Киссур совершенно растерялся от такого обвинения.
- Я... - начал он.
- Не надо, - живо перебила Архиза, - не оправдывайтесь! У вас впереди
жизнь. Я, бедная женщина, мало могу, а от господина Афоши зависит ваше
будущее, - но прошу вас, Киссур, не надо делать этого так явно: ведь и мне
вы чем-то обязаны.
Киссур готов был разрыдаться.
- Но, сударыня, - воскликнул он, - клянусь, господин Афоша ничего мне
не обещал! Я вовсе не для этого...
Он замолк и покраснел.
- Почему же вы избегаете меня, - спросила Архиза.
Киссур молчал. Обожженная рука его заныла. "О, Великий Вей, - подумал
он, - сейчас я все скажу, и она меня выгонит.".
- О, я догадываюсь, - сказала Архиза, - признайтесь, вы влюблены!
Киссур помертвел.
- Да-да, вы влюблены, - продолжала Архиза, слегка сжимая его
запястья, - ваши щеки краснеют, ваше сердце бьется чаще. И я знаю, в кого
- в дочь господина Афоши. Я угадала?
Киссур закрыл глаза и сказал:
- Вы правы, сударыня, я влюблен, давно влюблен... Нет, - не будем
говорить об этом.
"Однако, - подумала Архиза, - либо он слишком играет в робость,
либо... Фи, эти мальчики из окружения Харрады, которые грешат только
задним числом".
- Не бойтесь меня, - сказала Архиза. - Я имею право все знать.
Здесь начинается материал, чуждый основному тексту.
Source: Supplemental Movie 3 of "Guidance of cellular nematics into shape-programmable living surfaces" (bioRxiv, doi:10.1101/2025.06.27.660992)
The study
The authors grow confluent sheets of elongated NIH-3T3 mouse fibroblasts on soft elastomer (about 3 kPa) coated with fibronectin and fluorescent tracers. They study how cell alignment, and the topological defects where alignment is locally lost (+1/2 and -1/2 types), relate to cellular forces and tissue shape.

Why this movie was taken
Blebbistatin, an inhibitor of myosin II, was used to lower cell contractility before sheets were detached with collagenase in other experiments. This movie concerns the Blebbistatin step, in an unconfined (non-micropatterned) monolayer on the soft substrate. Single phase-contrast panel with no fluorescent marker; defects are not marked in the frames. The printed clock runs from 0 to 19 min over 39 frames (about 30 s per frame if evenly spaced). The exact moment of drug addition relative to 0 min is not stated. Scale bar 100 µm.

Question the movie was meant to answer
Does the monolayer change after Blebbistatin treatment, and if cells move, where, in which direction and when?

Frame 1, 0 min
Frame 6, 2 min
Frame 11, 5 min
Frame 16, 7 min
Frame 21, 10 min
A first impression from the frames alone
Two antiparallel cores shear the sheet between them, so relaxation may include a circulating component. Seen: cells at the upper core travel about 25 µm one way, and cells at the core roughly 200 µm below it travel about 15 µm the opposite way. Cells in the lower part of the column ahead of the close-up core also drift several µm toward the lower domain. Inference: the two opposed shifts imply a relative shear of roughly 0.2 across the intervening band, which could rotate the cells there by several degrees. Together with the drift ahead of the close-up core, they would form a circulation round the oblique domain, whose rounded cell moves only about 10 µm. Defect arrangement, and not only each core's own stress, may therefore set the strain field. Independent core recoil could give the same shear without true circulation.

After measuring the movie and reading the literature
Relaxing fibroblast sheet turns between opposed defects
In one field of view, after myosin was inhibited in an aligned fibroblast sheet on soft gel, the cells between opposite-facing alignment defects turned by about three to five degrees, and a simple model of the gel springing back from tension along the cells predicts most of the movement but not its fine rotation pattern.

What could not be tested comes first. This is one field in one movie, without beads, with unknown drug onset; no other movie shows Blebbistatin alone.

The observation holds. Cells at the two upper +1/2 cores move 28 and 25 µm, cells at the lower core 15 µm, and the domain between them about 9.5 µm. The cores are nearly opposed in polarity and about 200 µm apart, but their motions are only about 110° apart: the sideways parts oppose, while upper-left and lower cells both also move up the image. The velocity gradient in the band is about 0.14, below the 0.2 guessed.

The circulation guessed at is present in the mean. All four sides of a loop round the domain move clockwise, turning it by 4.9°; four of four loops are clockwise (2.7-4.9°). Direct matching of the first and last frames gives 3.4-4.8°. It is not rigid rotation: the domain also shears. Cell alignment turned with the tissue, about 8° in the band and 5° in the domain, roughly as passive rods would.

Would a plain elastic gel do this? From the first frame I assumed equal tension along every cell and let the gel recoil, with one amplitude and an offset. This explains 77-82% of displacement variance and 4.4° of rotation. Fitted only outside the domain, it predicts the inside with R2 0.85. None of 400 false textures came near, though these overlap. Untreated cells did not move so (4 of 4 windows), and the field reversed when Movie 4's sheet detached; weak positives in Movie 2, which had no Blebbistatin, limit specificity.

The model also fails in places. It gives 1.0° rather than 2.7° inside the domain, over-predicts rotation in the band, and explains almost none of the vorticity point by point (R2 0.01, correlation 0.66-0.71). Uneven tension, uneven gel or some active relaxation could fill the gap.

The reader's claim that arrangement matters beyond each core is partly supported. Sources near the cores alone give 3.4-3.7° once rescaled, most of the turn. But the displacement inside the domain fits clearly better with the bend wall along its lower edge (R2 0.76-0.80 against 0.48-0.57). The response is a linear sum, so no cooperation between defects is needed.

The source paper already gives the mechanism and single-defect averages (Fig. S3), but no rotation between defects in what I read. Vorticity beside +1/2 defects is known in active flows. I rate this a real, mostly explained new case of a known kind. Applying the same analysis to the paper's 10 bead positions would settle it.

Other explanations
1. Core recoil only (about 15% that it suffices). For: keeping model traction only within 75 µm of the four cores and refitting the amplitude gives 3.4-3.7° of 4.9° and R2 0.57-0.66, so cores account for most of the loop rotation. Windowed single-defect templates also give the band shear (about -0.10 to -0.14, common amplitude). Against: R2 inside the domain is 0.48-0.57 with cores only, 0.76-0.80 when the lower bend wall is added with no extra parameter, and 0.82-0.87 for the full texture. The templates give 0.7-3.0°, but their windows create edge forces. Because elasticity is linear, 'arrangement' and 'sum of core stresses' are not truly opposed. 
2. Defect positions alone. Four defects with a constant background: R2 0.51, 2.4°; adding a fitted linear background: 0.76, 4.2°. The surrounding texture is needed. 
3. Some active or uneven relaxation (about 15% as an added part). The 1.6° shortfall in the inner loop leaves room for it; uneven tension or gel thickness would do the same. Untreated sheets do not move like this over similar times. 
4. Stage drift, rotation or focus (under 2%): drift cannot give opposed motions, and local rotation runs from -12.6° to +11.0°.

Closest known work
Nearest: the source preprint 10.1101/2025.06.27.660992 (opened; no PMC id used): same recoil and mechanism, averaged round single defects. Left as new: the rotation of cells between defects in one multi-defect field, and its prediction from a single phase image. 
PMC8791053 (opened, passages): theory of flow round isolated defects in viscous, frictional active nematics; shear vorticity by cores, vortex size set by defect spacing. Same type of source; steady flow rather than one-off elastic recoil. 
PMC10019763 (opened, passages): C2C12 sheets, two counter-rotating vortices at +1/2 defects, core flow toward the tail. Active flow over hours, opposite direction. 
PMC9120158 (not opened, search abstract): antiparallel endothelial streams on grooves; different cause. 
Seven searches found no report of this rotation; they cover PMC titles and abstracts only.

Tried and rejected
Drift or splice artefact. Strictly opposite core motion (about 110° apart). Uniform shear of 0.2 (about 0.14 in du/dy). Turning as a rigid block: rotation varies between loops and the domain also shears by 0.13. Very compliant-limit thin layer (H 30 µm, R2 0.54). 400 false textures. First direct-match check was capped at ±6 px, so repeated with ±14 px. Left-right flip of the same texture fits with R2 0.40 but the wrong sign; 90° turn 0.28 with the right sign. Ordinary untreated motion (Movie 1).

Скажите, любит ли она вас? Встречались ли вы?
- Ни разу, - честно признался Киссур.
- Я могла бы вам помочь, быть вашим доверенным лицом, - продолжала
Архиза, вдруг краснея и пряча глаза. - Ах, Киссур, я не знаю, почему, но я
на все готова для вашего счастья.
- Ах, сударыня, ваше участие бесполезно. Я не люблю дочь Афоши...
Я... Это...
- Так кого?
- Ах, что с того! Эта женщина замужем!
- Да, - сказала Архиза, опустив головку и прикрываясь веером, - так
уж устроен мир. У мужчины может быть две жены, а у женщины не может быть
двух мужей...
Голос ее звучал необыкновенно нежно. В гостиной, несмотря на дневной
час, был полумрак, тростники и травы на гобеленах колыхались, словно
живые, и потолок мерцал янтарными сотами.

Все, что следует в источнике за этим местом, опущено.